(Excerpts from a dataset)

▬▬▬

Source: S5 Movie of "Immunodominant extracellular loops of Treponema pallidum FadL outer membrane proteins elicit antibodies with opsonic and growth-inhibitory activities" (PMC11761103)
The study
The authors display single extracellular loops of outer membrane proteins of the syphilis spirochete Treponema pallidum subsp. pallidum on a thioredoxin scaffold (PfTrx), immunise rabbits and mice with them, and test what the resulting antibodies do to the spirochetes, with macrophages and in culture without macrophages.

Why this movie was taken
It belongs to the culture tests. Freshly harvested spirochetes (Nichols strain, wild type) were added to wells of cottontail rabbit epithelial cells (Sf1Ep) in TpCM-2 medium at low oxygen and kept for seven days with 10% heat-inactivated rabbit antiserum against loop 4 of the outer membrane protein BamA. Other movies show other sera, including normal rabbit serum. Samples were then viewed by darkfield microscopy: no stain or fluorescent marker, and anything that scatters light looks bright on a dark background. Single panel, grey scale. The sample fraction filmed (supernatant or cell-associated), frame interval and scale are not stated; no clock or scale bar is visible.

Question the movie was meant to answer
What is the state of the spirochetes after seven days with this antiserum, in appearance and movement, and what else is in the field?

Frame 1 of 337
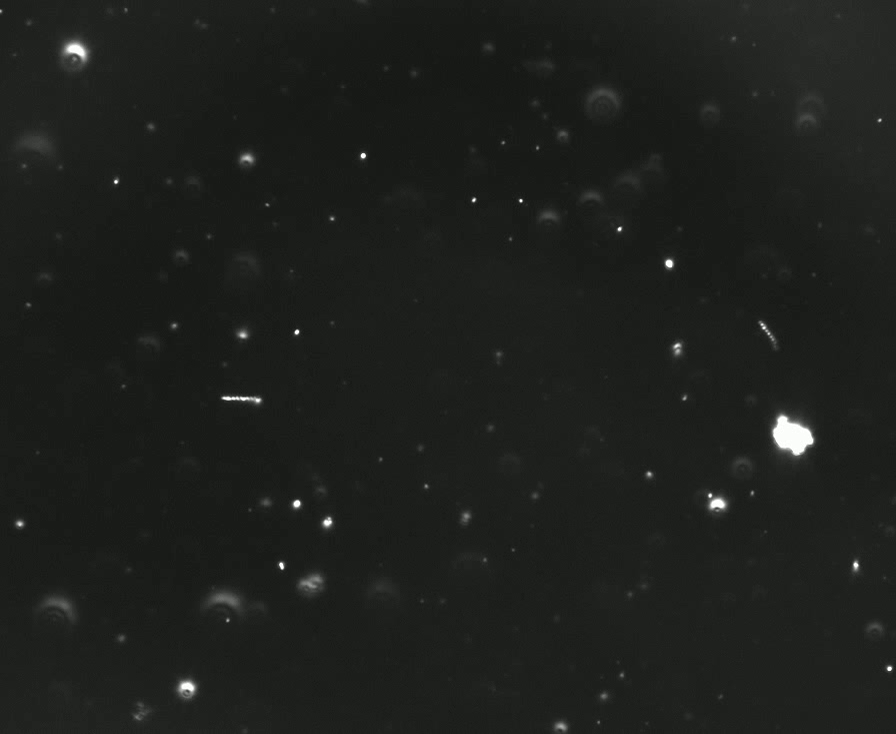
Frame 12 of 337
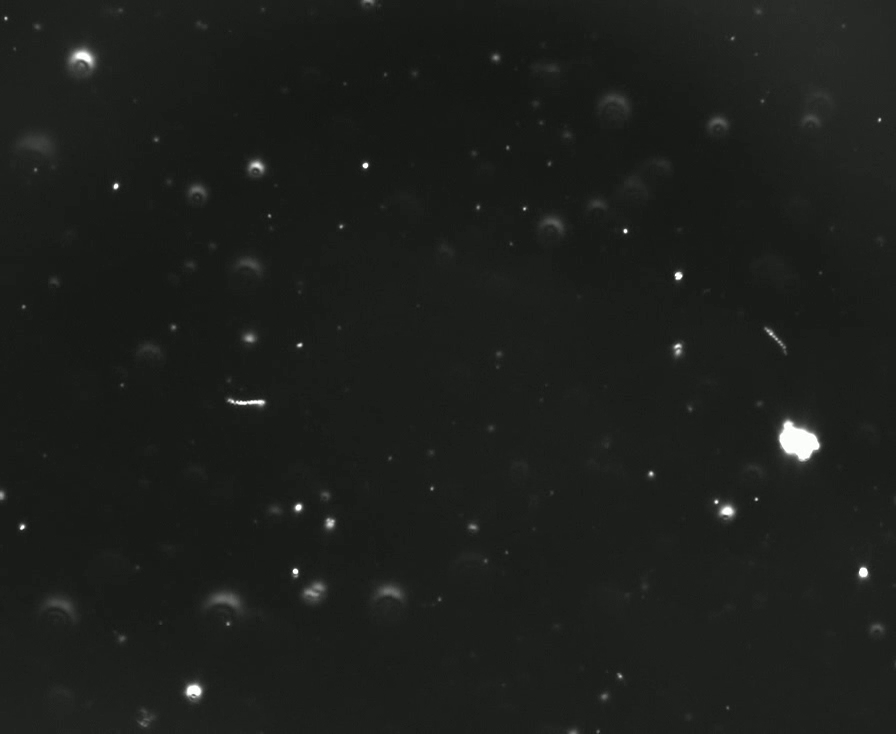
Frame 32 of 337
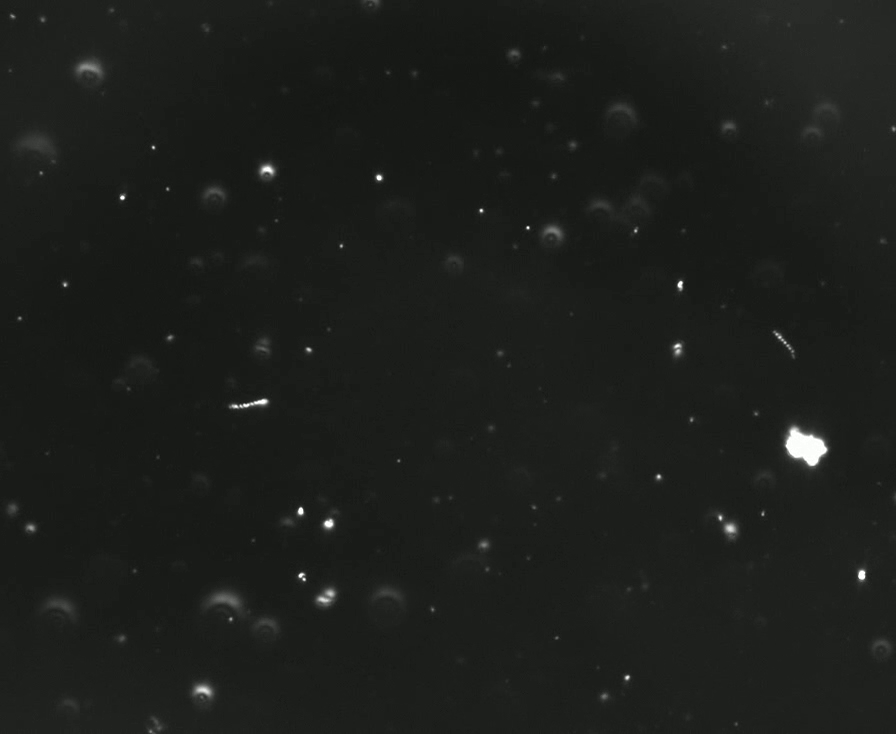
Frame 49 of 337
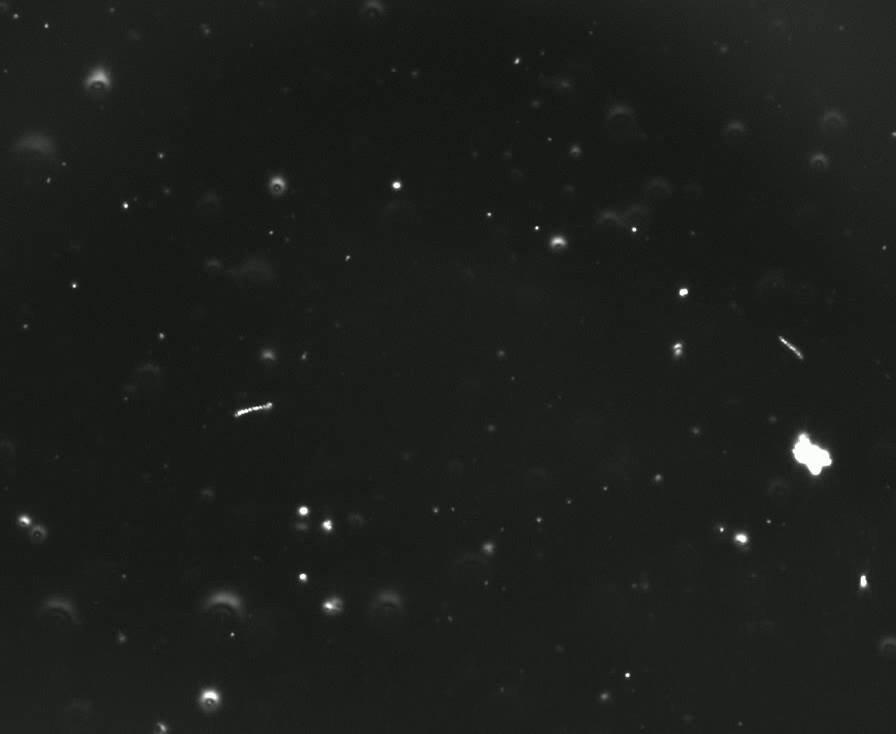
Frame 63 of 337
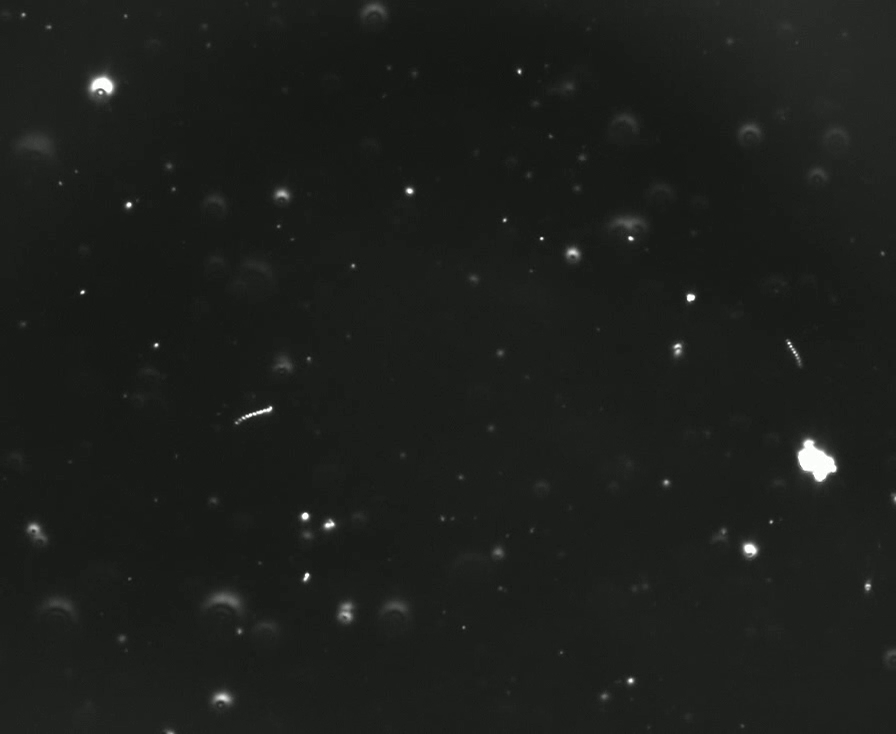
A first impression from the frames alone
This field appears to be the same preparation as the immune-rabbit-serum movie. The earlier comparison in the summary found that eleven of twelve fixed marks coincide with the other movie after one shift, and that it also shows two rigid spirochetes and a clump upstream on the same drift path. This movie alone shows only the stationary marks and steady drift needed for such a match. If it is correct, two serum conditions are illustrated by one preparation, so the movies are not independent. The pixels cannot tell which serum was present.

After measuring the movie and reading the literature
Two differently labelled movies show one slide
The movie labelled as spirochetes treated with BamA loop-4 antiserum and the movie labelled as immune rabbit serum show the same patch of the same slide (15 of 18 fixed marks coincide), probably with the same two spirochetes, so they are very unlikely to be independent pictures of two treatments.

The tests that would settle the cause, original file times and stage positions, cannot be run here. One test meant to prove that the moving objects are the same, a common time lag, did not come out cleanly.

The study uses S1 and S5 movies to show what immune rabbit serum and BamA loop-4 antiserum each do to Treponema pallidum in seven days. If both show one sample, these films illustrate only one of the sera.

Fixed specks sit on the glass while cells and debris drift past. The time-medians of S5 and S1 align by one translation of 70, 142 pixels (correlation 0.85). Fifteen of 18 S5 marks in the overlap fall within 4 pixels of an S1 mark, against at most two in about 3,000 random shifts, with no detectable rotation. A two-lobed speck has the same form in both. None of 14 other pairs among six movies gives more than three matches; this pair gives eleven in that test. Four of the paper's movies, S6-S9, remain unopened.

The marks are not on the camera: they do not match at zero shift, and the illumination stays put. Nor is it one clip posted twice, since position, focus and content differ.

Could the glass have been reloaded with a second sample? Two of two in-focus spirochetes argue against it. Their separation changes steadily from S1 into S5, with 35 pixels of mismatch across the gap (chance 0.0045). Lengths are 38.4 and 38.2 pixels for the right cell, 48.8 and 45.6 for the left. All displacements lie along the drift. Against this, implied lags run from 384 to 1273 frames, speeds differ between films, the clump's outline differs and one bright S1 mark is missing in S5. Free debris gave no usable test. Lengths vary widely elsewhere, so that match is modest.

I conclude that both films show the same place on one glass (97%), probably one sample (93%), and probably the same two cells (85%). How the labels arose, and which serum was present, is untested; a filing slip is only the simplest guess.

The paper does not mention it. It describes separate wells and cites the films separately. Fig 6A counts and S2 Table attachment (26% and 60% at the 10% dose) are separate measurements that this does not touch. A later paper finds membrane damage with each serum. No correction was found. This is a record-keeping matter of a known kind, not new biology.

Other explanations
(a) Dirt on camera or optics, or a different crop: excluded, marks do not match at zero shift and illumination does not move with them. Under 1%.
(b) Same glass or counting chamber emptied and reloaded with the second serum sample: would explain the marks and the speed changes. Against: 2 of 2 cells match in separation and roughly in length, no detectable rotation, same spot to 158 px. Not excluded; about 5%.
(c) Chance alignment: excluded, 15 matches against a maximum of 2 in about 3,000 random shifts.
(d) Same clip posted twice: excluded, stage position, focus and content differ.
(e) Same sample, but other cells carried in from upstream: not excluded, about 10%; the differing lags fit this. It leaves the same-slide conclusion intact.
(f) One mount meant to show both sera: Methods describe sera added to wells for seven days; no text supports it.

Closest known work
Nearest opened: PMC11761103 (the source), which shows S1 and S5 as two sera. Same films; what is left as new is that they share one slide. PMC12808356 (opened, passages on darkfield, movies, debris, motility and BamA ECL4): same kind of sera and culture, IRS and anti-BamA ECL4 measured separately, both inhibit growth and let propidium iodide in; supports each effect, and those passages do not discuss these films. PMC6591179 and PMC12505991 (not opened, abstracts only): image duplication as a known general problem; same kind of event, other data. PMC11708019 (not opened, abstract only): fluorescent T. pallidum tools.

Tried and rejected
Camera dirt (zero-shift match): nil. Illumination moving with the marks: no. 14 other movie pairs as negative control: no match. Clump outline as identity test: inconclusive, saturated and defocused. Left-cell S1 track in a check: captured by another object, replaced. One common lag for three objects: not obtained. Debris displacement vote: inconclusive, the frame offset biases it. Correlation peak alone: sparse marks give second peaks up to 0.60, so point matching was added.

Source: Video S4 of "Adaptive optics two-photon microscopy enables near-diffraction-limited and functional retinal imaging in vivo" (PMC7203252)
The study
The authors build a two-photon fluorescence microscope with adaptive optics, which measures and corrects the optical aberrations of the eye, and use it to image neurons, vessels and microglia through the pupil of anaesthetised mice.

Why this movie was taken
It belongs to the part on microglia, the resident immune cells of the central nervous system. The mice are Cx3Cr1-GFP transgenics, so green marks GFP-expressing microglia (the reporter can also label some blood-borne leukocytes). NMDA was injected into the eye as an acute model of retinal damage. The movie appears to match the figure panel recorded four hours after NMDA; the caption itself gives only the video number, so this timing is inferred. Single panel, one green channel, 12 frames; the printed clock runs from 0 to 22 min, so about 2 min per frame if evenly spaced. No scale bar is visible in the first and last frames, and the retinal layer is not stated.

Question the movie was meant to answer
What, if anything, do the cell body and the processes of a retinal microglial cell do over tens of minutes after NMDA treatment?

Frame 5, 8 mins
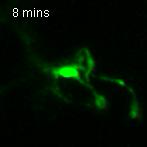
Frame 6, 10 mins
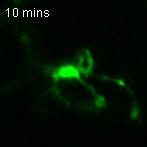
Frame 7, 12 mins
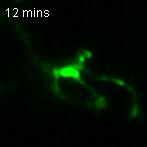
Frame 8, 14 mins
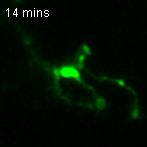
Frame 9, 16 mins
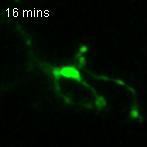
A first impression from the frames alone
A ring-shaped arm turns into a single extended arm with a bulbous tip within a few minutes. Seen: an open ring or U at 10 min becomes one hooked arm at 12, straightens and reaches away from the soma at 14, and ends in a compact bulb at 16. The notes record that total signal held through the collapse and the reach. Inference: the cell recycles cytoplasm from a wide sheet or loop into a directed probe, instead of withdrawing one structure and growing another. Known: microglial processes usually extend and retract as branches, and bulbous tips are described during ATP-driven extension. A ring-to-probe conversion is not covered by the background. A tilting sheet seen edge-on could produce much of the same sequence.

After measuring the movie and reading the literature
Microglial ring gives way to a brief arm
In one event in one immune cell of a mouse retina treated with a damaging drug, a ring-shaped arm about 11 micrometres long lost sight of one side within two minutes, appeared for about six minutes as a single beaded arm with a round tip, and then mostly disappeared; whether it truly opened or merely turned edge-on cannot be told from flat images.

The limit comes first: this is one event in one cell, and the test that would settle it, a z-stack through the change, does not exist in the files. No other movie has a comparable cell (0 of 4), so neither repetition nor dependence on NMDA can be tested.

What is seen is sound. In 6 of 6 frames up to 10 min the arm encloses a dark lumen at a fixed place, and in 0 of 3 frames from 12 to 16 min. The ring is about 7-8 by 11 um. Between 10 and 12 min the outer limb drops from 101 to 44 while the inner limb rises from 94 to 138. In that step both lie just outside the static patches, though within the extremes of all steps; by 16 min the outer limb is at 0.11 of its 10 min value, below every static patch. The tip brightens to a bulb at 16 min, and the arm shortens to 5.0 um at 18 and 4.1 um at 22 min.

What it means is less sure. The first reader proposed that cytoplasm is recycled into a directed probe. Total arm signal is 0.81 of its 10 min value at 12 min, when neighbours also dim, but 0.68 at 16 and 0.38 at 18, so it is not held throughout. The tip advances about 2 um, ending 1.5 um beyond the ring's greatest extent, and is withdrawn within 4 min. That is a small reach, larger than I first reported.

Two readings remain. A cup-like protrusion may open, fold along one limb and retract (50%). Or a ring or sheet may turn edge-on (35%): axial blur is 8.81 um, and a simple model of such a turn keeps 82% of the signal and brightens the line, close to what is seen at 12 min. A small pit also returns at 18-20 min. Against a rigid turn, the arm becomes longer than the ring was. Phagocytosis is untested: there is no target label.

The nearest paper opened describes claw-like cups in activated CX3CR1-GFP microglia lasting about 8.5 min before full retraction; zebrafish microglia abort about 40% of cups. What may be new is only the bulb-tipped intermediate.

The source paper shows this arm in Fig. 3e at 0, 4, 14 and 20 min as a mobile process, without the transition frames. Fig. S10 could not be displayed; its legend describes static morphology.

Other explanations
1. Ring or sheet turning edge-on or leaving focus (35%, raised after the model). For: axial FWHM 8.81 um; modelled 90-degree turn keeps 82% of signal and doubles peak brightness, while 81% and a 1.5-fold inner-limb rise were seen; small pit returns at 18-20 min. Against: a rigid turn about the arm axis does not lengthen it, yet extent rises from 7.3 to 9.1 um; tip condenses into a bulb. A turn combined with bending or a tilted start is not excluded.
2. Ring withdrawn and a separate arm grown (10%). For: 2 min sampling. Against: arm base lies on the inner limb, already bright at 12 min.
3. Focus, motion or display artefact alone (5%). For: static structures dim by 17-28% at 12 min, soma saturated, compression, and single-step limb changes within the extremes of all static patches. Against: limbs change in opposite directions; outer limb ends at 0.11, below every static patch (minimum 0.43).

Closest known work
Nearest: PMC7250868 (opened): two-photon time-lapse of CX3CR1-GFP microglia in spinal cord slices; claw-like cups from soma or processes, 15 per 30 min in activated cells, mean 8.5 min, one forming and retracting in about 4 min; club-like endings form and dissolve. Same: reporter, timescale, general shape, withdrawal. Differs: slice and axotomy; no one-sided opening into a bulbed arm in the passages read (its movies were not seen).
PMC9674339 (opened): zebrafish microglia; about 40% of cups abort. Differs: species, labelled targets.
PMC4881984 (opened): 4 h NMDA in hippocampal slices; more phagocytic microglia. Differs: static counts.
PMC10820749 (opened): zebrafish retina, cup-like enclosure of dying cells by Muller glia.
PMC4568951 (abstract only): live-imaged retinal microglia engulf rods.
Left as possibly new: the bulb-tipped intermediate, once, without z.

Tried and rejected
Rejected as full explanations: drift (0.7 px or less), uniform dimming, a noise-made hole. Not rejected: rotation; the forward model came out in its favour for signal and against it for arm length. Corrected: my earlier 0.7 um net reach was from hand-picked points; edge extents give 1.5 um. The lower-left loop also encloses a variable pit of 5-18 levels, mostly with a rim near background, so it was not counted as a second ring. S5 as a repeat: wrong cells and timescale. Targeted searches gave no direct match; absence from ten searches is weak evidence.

▬▬▬

» Directions
Number of lines above that include "mins": state it and nothing else.

» Exercise response
5